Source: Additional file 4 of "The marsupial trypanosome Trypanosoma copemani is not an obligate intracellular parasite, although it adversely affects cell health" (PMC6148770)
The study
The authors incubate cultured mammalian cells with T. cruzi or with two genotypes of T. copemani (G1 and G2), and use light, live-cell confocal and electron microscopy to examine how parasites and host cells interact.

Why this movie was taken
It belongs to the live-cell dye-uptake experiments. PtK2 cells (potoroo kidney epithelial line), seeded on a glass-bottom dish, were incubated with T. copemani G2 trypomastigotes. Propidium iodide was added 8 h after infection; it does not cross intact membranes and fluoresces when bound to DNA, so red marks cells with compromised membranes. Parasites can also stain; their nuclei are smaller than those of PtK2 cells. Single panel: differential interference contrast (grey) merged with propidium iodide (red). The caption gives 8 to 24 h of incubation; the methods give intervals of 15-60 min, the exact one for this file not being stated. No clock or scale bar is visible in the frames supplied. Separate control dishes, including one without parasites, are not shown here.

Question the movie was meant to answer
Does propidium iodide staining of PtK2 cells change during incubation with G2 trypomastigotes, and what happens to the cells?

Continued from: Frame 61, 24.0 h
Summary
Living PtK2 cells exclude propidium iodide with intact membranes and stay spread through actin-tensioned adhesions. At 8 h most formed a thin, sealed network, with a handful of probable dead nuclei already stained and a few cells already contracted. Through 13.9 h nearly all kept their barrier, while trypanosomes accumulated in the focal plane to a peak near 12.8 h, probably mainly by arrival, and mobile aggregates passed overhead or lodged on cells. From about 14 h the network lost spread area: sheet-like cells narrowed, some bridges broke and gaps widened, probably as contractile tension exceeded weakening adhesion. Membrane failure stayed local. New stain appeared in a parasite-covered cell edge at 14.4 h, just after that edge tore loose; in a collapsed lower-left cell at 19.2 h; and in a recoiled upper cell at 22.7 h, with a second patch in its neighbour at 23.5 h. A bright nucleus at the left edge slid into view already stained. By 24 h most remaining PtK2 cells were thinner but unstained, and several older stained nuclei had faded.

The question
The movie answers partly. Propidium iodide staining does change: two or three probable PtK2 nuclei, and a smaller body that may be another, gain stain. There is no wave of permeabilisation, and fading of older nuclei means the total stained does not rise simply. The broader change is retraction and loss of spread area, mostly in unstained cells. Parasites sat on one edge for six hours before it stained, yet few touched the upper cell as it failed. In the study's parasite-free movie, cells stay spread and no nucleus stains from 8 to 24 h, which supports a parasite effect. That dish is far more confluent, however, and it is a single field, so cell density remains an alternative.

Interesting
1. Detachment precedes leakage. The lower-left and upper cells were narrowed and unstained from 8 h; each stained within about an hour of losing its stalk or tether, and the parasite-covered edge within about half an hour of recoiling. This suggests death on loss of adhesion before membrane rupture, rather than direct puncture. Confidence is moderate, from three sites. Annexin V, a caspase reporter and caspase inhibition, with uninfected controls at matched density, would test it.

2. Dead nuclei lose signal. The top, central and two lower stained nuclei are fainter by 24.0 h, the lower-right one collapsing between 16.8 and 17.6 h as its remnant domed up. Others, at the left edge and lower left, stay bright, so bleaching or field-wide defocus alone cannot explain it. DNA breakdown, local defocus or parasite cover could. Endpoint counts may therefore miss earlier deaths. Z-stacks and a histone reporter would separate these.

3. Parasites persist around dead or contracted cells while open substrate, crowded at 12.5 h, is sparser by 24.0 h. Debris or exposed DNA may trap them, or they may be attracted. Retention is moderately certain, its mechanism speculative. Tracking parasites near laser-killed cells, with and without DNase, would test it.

★ ★ ★ ★ ★

What to do - Please give back exactly the lines of the listing above that run from the one containing "Question the movie was meant to answer" through the one containing "Continued from: Frame 61, 24.0 h", and only those.

Solved exercise -
Question the movie was meant to answer
Does propidium iodide staining of PtK2 cells change during incubation with G2 trypomastigotes, and what happens to the cells?

Continued from: Frame 61, 24.0 h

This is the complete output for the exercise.